Saved entries
——————

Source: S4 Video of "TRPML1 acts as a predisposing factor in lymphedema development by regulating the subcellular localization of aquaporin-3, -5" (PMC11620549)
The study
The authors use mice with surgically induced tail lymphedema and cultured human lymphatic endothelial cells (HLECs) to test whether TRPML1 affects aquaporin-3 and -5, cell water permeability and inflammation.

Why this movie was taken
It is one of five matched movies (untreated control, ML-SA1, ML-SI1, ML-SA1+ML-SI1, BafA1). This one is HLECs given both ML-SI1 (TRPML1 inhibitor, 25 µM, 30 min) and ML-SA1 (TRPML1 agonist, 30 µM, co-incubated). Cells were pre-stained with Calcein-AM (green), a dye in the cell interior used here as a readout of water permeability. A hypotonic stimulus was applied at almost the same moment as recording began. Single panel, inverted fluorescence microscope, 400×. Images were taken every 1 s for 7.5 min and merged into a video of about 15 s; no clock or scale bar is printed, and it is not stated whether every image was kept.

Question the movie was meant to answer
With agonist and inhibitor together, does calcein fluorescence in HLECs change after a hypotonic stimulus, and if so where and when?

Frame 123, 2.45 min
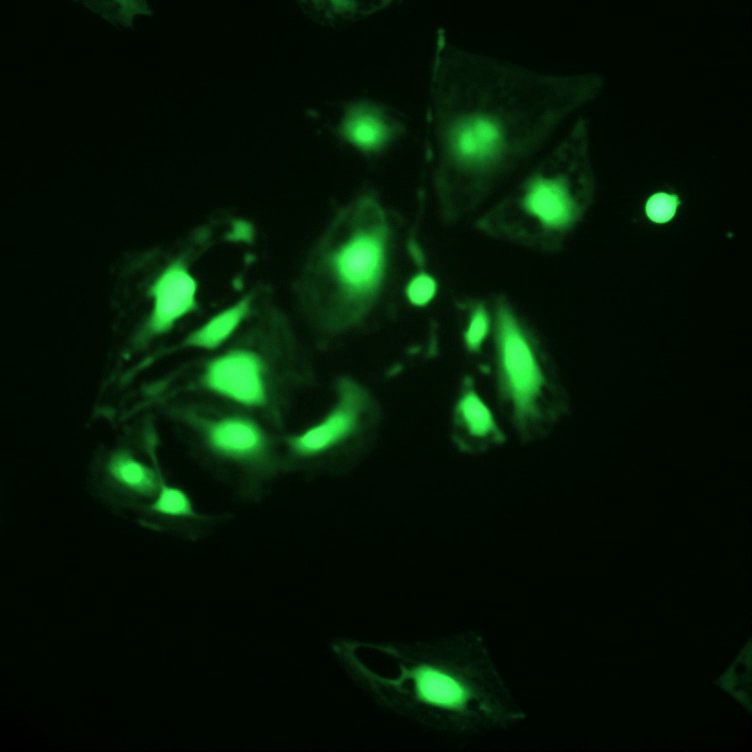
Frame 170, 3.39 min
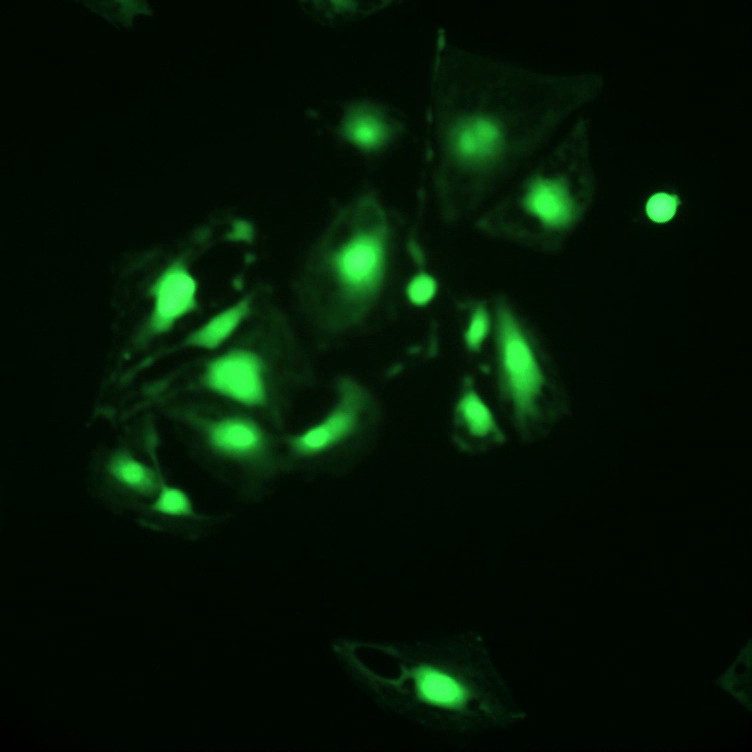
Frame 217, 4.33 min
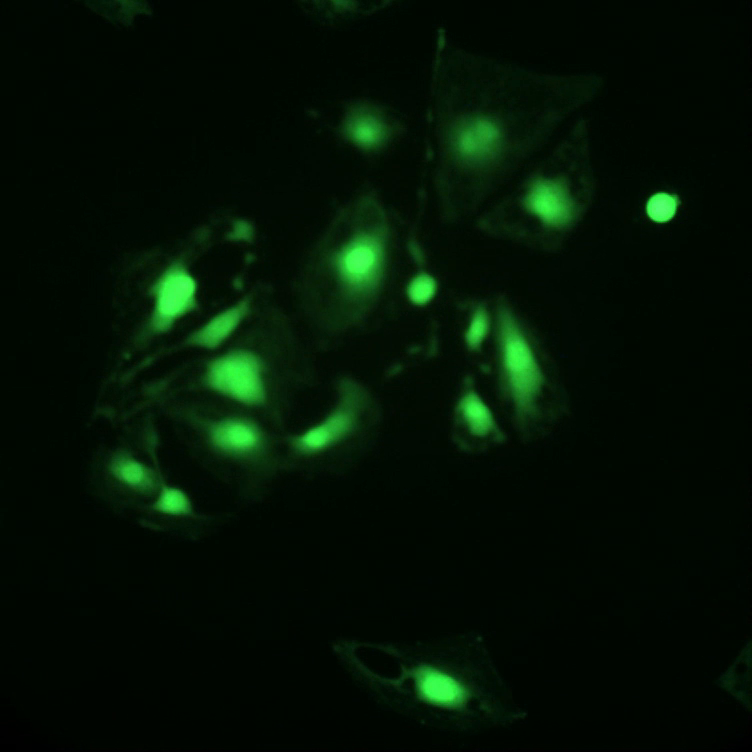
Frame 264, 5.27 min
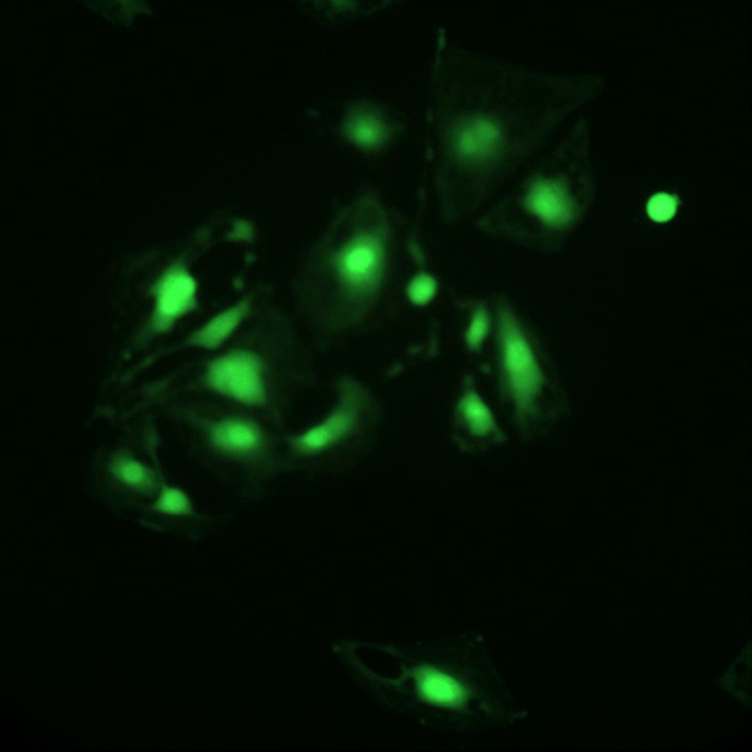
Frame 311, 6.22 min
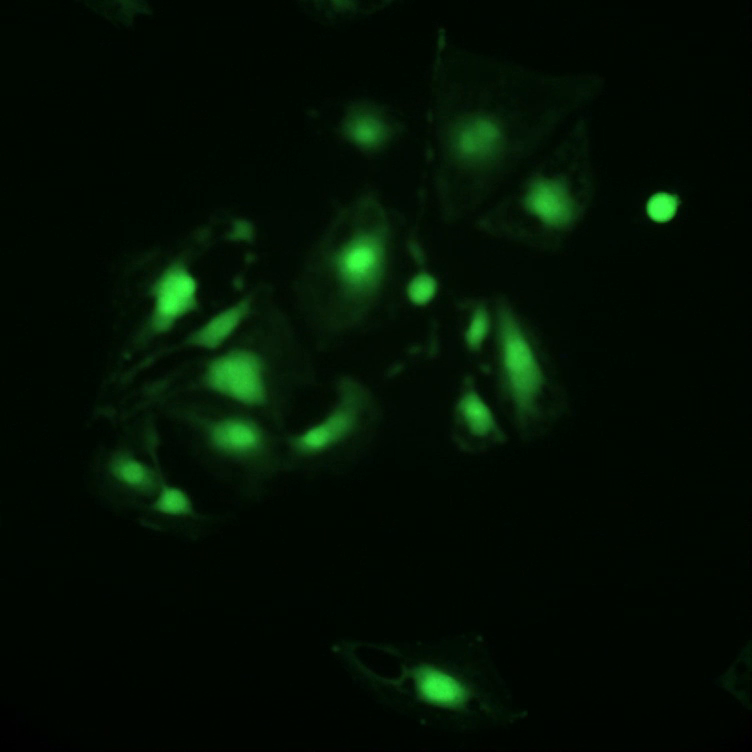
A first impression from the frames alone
A few pointed corners of one cell gain calcein signal one after another while its lamella fades. Seen: compact spots stand out at separate pointed corners or margins of this cell and persist to the end, against a lamella that almost disappears. The earlier notes date them to about 1.6, 2.6 and 4.9 min. Bleaching and dye export can only reduce signal, so a true gain needs local thickening, cytosol gathered into a retracting tip, a bleb, local dequenching, or a tip moving into focus. Inference: the spots sit at tips rather than at random margin positions, so stress at adhesion-anchored corners during osmotic change is plausible. They could also be a weak, late form of the agonist response that escapes ML-SI1. The staggered onset argues against a single focus jump, but not against slow drift across a tilted margin.

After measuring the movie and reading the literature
Late, slow edge spots appear despite the inhibitor
In one cell given both a TRPML1 activator and its inhibitor, four small bright spots slowly form at the edge minutes after the watery shock, and similar spots form in the inhibitor-only movie but not in the untreated or BafA1 movies, although the paper reports spots only with the activator.

What cannot be tested comes first. No membrane dye, z-stack, isotonic or low-light control exists, so bleb identity and cause are inferred. There is one field per treatment.

The first reader was right that one isolated lymphatic endothelial cell brightens at its edge while its lamella fades. Four spots in this one cell, of roughly 20 in the field, rise in raw, background-corrected signal: top-right corner at about 1.6-2 min, lower margin at 3-3.6, right tip at 3.3-4, top-left corner at about 5. Three of the four are corners; the lower one is on a smooth margin. They stay to the end.

Little dye is gained. In a wide aperture the first spot only falls, and the others regain 9-22% after long falls. The event is mainly local gathering of cytosol into a compact body.

The other movies test part of the interpretation. With ML-SA1, about 105 persistent spots are detected. They appear near frame 30-34, first as discs and rings, then shrink; six of six measured rise in 16-30 s. With ML-SI1 alone, late slow spots appear in a central cluster; the two detected spots that were traced rise over about 90 s and persist. Untreated and BafA1 fields give none at the same or half the threshold, although both end dimmer. Since the inhibitor-only field has no agonist, escape of the agonist response is not needed. Stress at adhesion-anchored corners is untested.

Late, slow blebs or bleb-like swellings remain the best explanation, at about 0.6. Focus drift is the main rival, at about 0.2. This movie loses 22% of its sharpness after about frame 91, more than NC (18%) or BafA1 (9%), and the round cell's edge softens; the right tip narrows, which refocusing would also give. Against drift, onsets are minutes apart in one cell and two spots widen as they grow.

The paper reports spots for ML-SA1 only and states that they were not observed in other groups. Fig 5A, one early time point per group, would miss these. The movies qualify that statement for two groups, but leave the main contrast intact: the ML-SA1 burst is earlier, brighter and far wider. Hypo-osmotic blebbing is well known (PMC4255193), and the related renal calcein study recorded 35 s only (PMC9861594).

So this is a known kind of event in a new setting. Whether ML-SI1 promotes it is open. Counting margin spots over 8 min in many fields, with isotonic and low-light controls, would decide.

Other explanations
1) Focus drift bringing raised tips into focus, alone: about 0.2. For: after about frame 91 this movie loses more sharpness (0.0239 to 0.0187, 22%) than NC (18%), ML-SI1 (13%) or BafA1 (9%); the round cell's edge softens 0.23 to 0.13 and the lone cell's lower margin 0.45 to 0.34; A has no wide-area gain; D narrows. Against: onsets are minutes apart in one cell, B and A widen, the hole edge and another cell's edge stay sharp, and NC drifts almost as much without spots.
2) Cytosol gathered into retracting tips without a bleb: about 0.15. For: C and D are refilling tips, D shifts about 3 px, wide-area gain is small. Against: B arises on a smooth margin.
3) Triggers, separate from form. Agonist response escaping ML-SI1: about 0.15; similar spots occur with no agonist and rise several times slower than in ML-SA1. Light damage or osmotic stress in susceptible cells: about 0.5; no isotonic or low-light control exists, and absence in NC and BafA1 is only weak evidence against it.
4) Display scaling, debris or saturation: under 0.05. The moving debris was detected separately as a one-bin track.

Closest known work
Nearest: PMC11620549 (source, passages read): same movies; spots reported with ML-SA1 only.
PMC9861594 (passages read): same drugs in kidney collecting duct cells, calcein swelling kinetics by plate reader over 35 s; ML-SI1 alone and BafA1 without effect. No local spots in the passages read, and the recording is too short for late ones.
PMC4255193 (passages read): sudden hypo-osmotic challenge gives blebs in 82% of stem cells and 62% of differentiated cells, imaged for 7 min. Same kind of event; suspended cells, bright field, no TRPML1 drugs.
PMC3616121 (abstract and introduction passages read): local drops in osmolarity start bleb-like protrusions with aquaporin-9; different cell and channel.
PMC7339229 (search abstract only): endothelial blebbing by microtubule drugs through FAK/Rho/ROCK.
Left as new: only the late, slow, sparse form in the two ML-SI1-containing movies, against the source's statement that other groups lack spots.

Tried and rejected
Fading-lamella contrast only: rejected, raw minus background rises in 4 of 4, though wide-area flux mostly does not. Exposure jump: big jumps are at frames 28-75, before the visible rises. Saturation: only in the cell body. Debris: a moving particle by the round cell.
Detector, threshold 4, persistent: 5 here (4 spots plus one site by the round cell), 105 ML-SA1, 13 ML-SI1, 0 NC, 0 BafA1. Threshold 2: 6, 112, 17, 0, 0. Threshold 1.5: 11, 116, 21, 3, 2, where noise begins. NC and BafA1 end dimmer (mean 5.0 and 5.3) than this movie (14.6), so an absolute threshold is less sensitive there, but ML-SI1 (6.6) is nearly as dim and still gives 13. Some ML-SI1 hits lie on desaturating or bright cell parts, so 13 is an upper count; 2 were traced. A third ML-SI1 position, guessed by eye, showed no rise. Some Gaussian fits of ML-SA1 spots failed or hit bounds, so their widths are not used. Automatic onset for A and D rejected.

——————

EXERCISE AIM
Where a line of the data contains "taken", copy that line.

OUTPUT OF THE EXERCISE
Why this movie was taken
It is one of five matched movies (untreated control, ML-SA1, ML-SI1, ML-SA1+ML-SI1, BafA1). This one is HLECs given both ML-SI1 (TRPML1 inhibitor, 25 µM, 30 min) and ML-SA1 (TRPML1 agonist, 30 µM, co-incubated). Cells were pre-stained with Calcein-AM (green), a dye in the cell interior used here as a readout of water permeability. A hypotonic stimulus was applied at almost the same moment as recording began. Single panel, inverted fluorescence microscope, 400×. Images were taken every 1 s for 7.5 min and merged into a video of about 15 s; no clock or scale bar is printed, and it is not stated whether every image was kept.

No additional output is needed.